Is it possible to make a computer think the way people naturally think, rather than in terms of data and instructions that process data? The base machine will probably always think in terms of data and instructions that process data. However, are there high-level languages that can add another layer of abstraction on top of the machine, so that the high level languages can be written in code that mirrors the way people think? Yes, of course -- these are the OO languages! Some OO languages are better at hiding the basic premise of the machine. Smalltalk is probably the best, while C++ is probably the worst (more on this later).

1. History of OO languages.

First OO language was Simula -- 1967. Used widely in Europe, it never caught on in the U.S. Then came Smalltalk -- 1972. In 1986, Bjarne Stroustrup invented C++, and Brad Cox created Objective-C. OO languages began taking off at this time. But as of 1994, OO languages have been around for 24 years. Earlier versions, such as Smalltalk, may have been unpopular because machines weren't powerful enough to handle them.

2. What Makes a Language Object-Oriented?
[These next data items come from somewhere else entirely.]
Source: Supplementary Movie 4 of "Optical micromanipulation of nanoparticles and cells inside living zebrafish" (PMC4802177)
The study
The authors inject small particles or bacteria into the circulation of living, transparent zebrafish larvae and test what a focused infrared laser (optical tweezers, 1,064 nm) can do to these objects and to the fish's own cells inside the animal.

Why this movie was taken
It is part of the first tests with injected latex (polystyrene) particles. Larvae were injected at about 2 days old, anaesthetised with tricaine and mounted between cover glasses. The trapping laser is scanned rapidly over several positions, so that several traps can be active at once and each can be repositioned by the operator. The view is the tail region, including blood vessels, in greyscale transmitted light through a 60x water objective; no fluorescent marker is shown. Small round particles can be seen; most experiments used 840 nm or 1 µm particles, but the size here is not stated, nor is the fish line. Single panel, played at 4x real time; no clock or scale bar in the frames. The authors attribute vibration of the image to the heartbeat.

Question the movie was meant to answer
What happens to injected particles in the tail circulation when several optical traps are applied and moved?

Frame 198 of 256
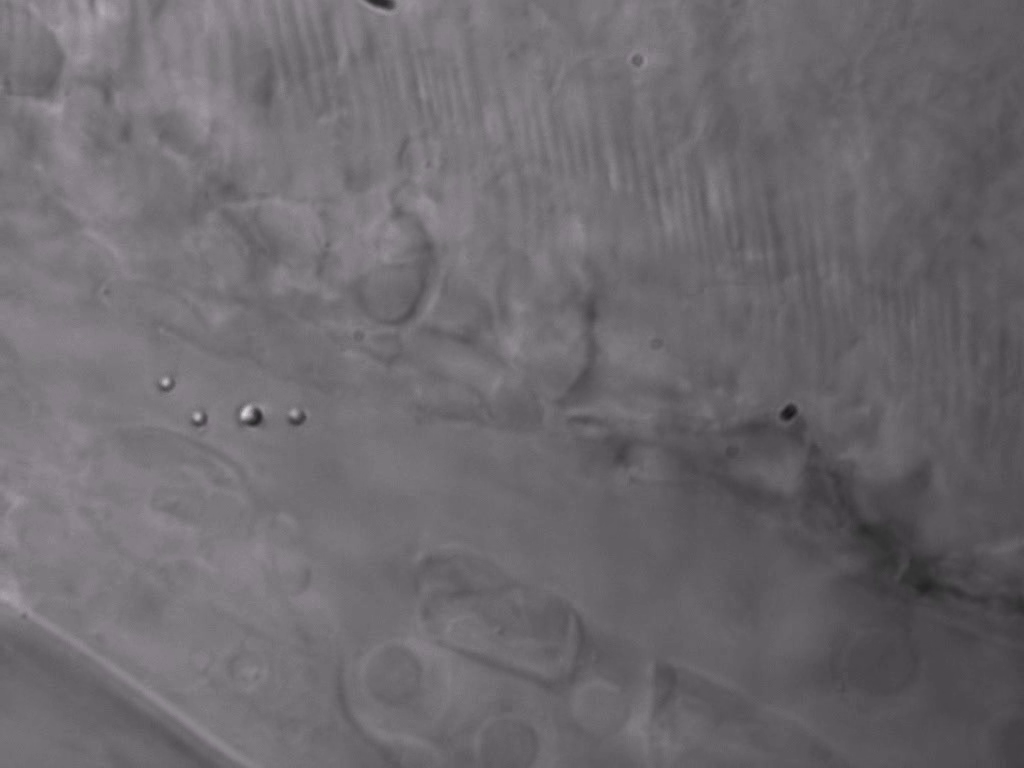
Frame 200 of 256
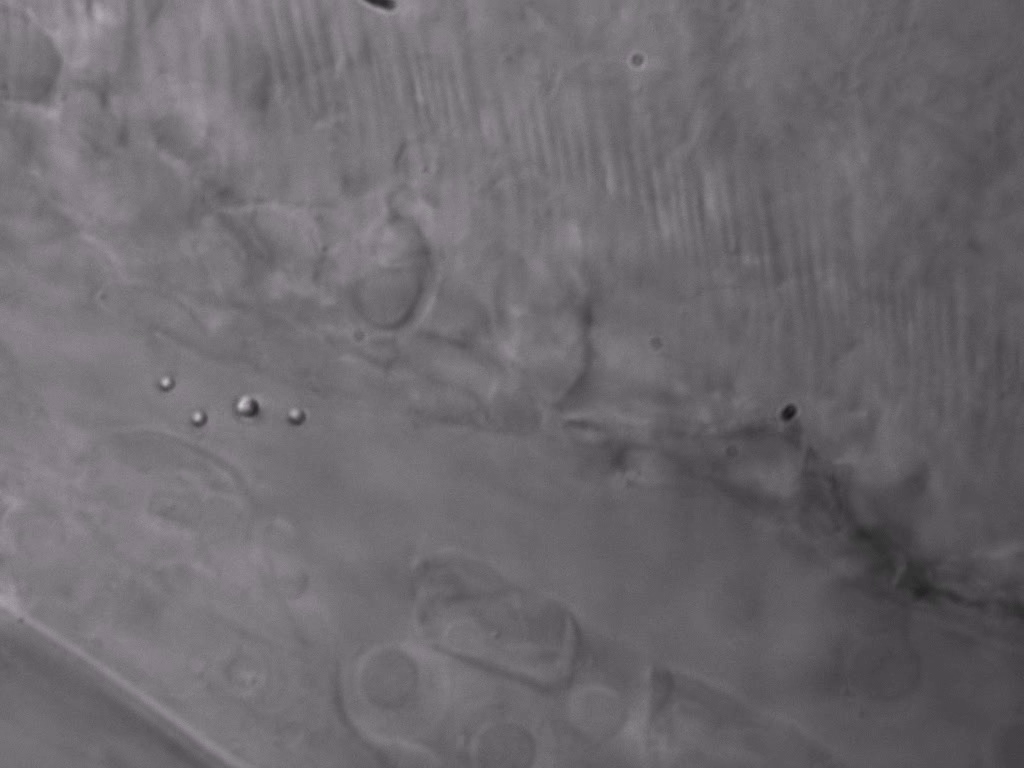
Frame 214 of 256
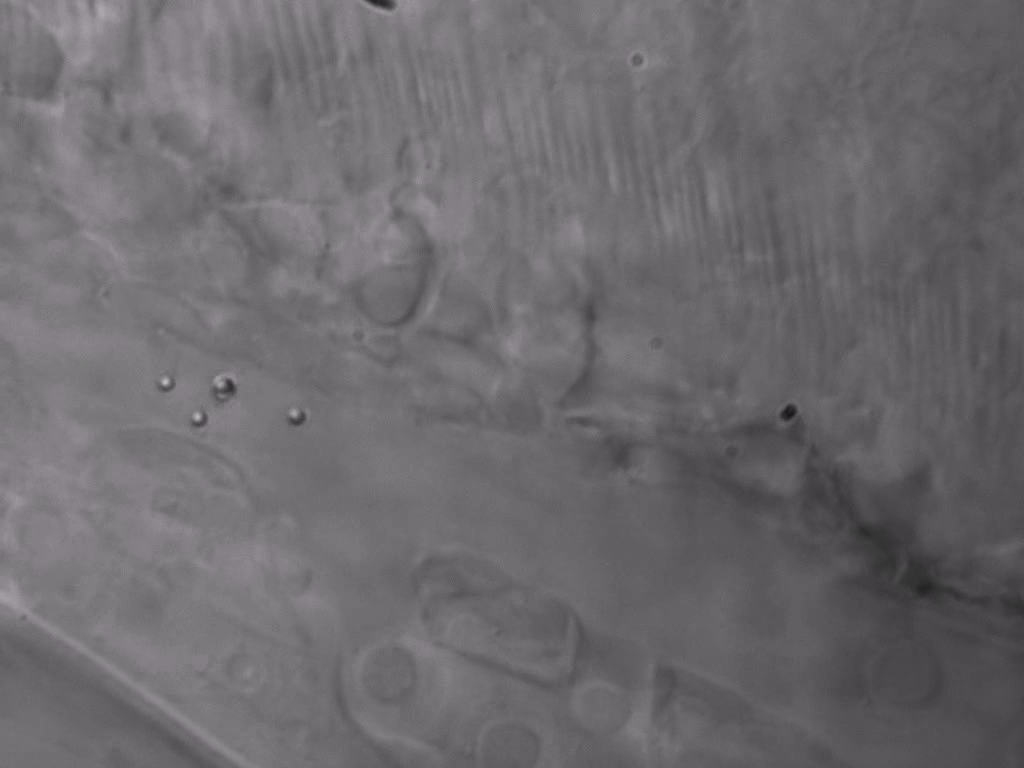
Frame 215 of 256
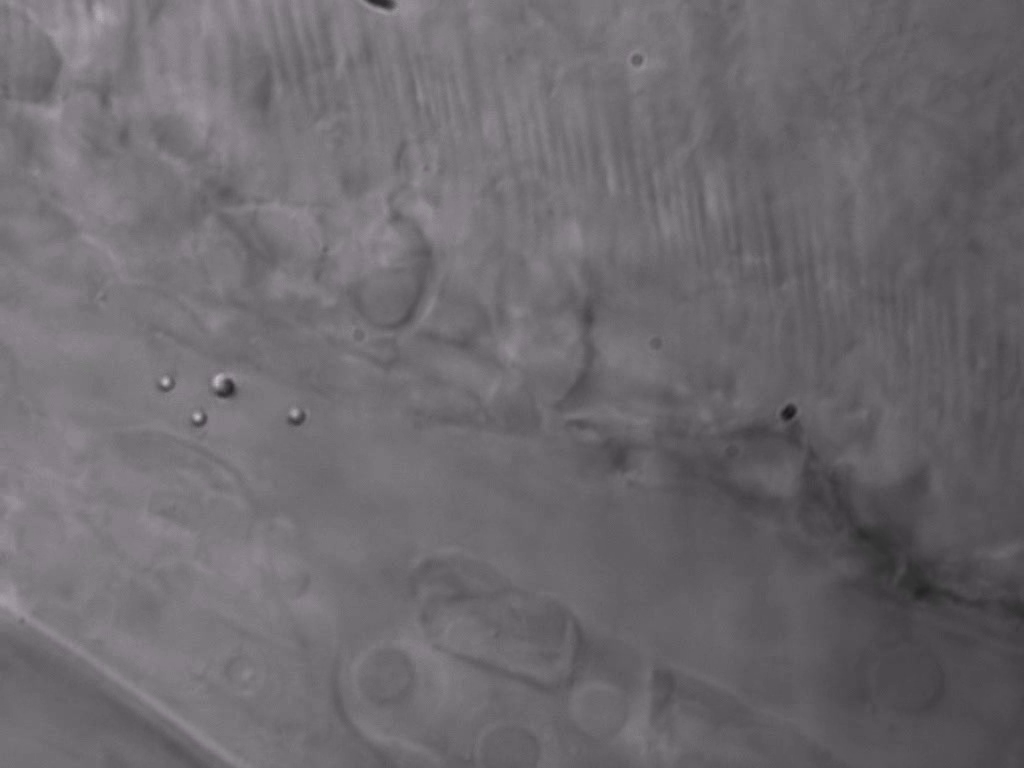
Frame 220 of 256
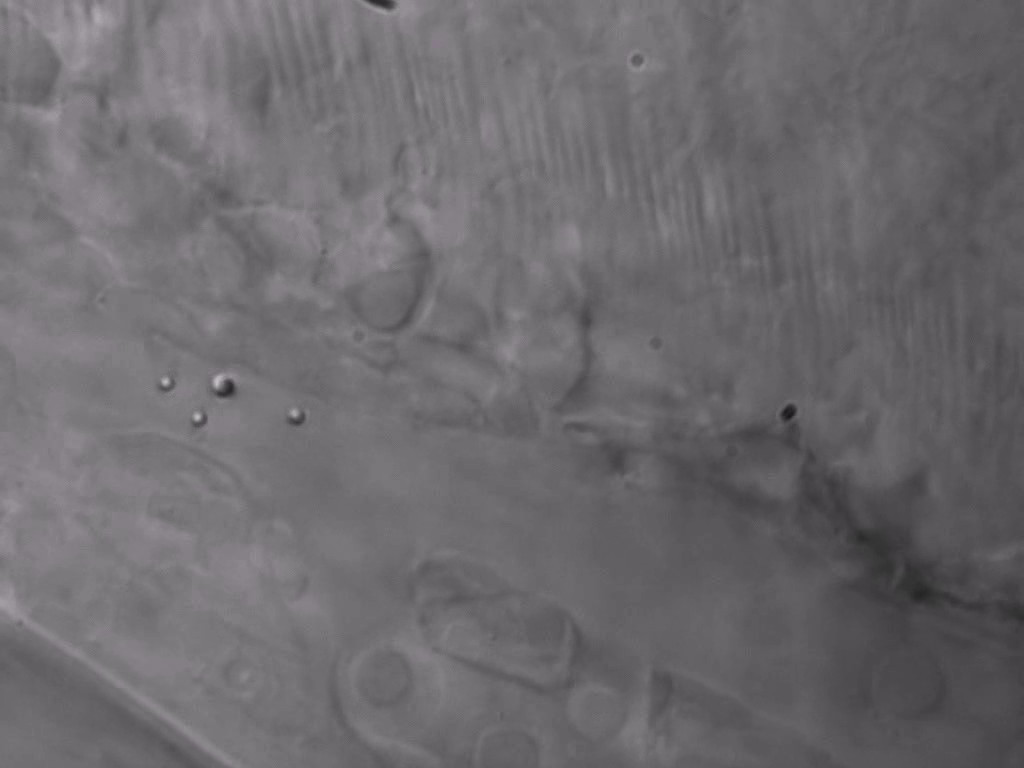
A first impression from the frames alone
Blood flow decays to a creep in two connected vessels while the tissue wobble continues. Seen: blood cells are replaced between images until about frame 149. After that the same cells stay in the channel. In the strip, one faint large outline advances by shorter and shorter steps after about frame 152. The regular tissue swing persists in the kymograph to the end. Inference: if the wobble is the heartbeat, as the authors say, the heart still beats while this segment loses through-flow. That points to a local bypass, a blockage outside the view, mounting pressure, deepening anaesthesia or laser heating. The gradual decay in both vessels fits a shared change in driving pressure better than a plug in either one. The beads look too small beside the lumen to block it directly.

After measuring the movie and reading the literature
Tail blood flow slows repeatedly, finally nearly stops
In one drugged zebrafish larva, blood cells near the tail tip go through three slow phases, two of which end in recovery, and the last fades to a near-standstill while the tissue keeps wobbling at the same pace.

No heart record, upstream view or laser-off recording exists, so the cause of what follows is untested.

Blood cells near the tail tip of this larva do slow almost to a stop, as the first reader saw, but this is the last of three slow phases, not a single decay. The movie holds 85 distinct images, about 0.33 s apart by the paper's time stamps. After registration to fixed tissue, 3 of 3 tracked cells slow in the last phase: two in the broad strip, from 40 or 19 to 1-4 px per image, and one in the curved channel, from about 4 to 0-2. That is roughly 12 um/s down to under 1 um/s. They do not share one decay constant: 12 and 21 images in two, a poor fit in the third.

Earlier, 3 of 3 cells are slow but speeding up in frames 35-44, and 2 of 2 strip cells slow unevenly to 11-13 px per image by frame 98, before full flow returns within one image. No wobble phase break marks that point, though a cut of whole wobble periods would escape the test. One channel cell was nearly still in frames 68-77 while strip cells ran at 23-37 px per image, and another may have sped up at frames 95-98 when the strip was slow. These count against a single shared driving pressure.

The tissue swing persists at 0.19-0.21 cycles per image with little change in size. At three images per second it may be an alias of the heartbeat; my attempt to check this in Movie 5 failed. It shows continuing periodic motion, not preserved cardiac output.

The most ordinary reading is weak, unsteady perfusion of the distal tail loop under tricaine. The authors chose the dose by how slow they wanted the flow, and the drug weakens 2-day ventricles before rate falls. An obstruction or diversion outside the view fits the abrupt recovery better. A trap effect is not excluded; held beads imply the traps were on while flow recovered, and 0 of 3 other trapping movies show a fall, on a coarse index only.

The paper says tricaine slows blood and beads were moved to a slower region; Figure 1b neither plots nor mentions this slowing. The nearest paper opened, PMC7375249, reports anaesthetic-slowed flow and deliberate red-cell plugs. What remains is an untriggered slow-and-recover pattern in one fish: confirmed as seen, modest in interest.

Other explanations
1) Transient obstruction and release, or diversion, outside the view: 0.25. For: 1 abrupt recovery (frames 98-101); partial independence of channel and strip. Against: nothing seen lodging in view; the recovery at frames 35-44 is gradual; the last decline is smooth.
2) Trap or laser effect: 0.12. For: the final decay starts near the rearrangement of beads into a line (frames 145-152); no laser-off control. Against: beads were held, so traps were on, during fast flow and through the recovery at frame 101 (inference from held beads); beads are small beside the lumen; 0 of 3 other trapping movies show a fall on the coarse index.
3) Focus or plane change: 0.04. Against: in the last phase the same cells are followed for about 100 frames, NCC 0.79-0.99, and in-focus and out-of-focus cells both slow.
4) Cuts or altered playback rate: 0.04. Against: one new image every 3 frames throughout; no abrupt wobble phase break at frame 101 or 149 (fitted phase differences within 31 degrees over the movie, up to 24 near frames 95-101). A cut by a whole number of wobble periods would escape this test.

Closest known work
Nearest opened: PMC7375249 (passages): in adult zebrafish under optical tweezers, flow is below normal because of the anaesthetic and depends on tricaine concentration and time; trapped red cells close a branch on purpose. What is left as new here is only the untriggered pattern of slow phases and recovery within one larval recording.
PMC4802177 (source, opened): tricaine slows flow; this pattern is not described.
PMC2291041 (opened, passages): MS-222 weakens ventricular motion in 2-day embryos before rate falls; no tail flow measured in the passages read.
PMC5747476 (opened, passages): red-cell occlusion feedback in the zebrafish trunk; no stop-and-recover episodes in the passages read.
PMC10721208 (opened, passages): zebrafish flow model; no match in the passages read.
PMC2664803 (not opened, abstract opening only): heartbeat regularity read from caudal blood flow.

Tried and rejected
Raw frame differences as a flow measure: dominated by wobble. First registration gave integer-locked shifts, replaced by windowed cross-correlation after one script error; a first loading script ran out of memory. A Movie 5 wobble spectrum, meant to test aliasing, gave no clear peak. A common exponential decay was rejected. Correction: seven literature searches were run, not nine; they found no direct description of this pattern, which is weak evidence. Also corrected: only one recovery (frame 101) is abrupt; the recovery during frames 35-44 is gradual.

According to Bertrand Meyer, an OO programming language should contain the following 7 qualities [7]:

Objects

Basic building block of OO languages is the object. Like objects of human thought, OO objects combine both data (nouns and adjectives) and actions (verbs) into one package. Data is implemented as data, while actions are implemented as functions. The machine still sees a data-functionality split. But the outside world sees data and functionality merged into one whole.

Classes

OO Languages promote classification at two levels. First, there is the class construct. Classes are like "cookie cutters" from which objects are moulded. We have a "cat" class from which we create cat objects, each with different attributes. The class specifies the attributes (and the functionality) while the objects fill in the attribute values. For example, we have a cat class that has weight, color, and name attributes specified. From the cat class, we create cat objects, through which the program is actually run.

Inheritance

A looser classification scheme is obtained through inheritance. We can tie in our cat class into a whole inheritance hierarchy which includes the entire cat family, the mammals, all animals, and then all living things.

Polymorphism

Polymorphism is the method by which OO languages mirror the human thought processes' tendency to group certain actions together. We can call similar functionality by the same name -- e.g. cats eat and cows eat, but the way they eat is different. However, we still call their actions "eating". OO languages allow for similar functions (actions) to be given similar names. This allows for conceptual clarity in writing code. Note that C and other traditional languages use polymorphism to some extent. For example, the arithmetic operators act on both floating point numbers and integers with the same operators (+, - , /, *, etc) even though the underlying implementation is radically different.

Abstraction

Software objects mirror the human mind's tendency to abstract out details. Software objects hide the internal details of an object behind the walls of an interface. The "user" or "client" of an object does not have to worry about the inner details of the object, only the abstract principles of the object, as defined by the interface.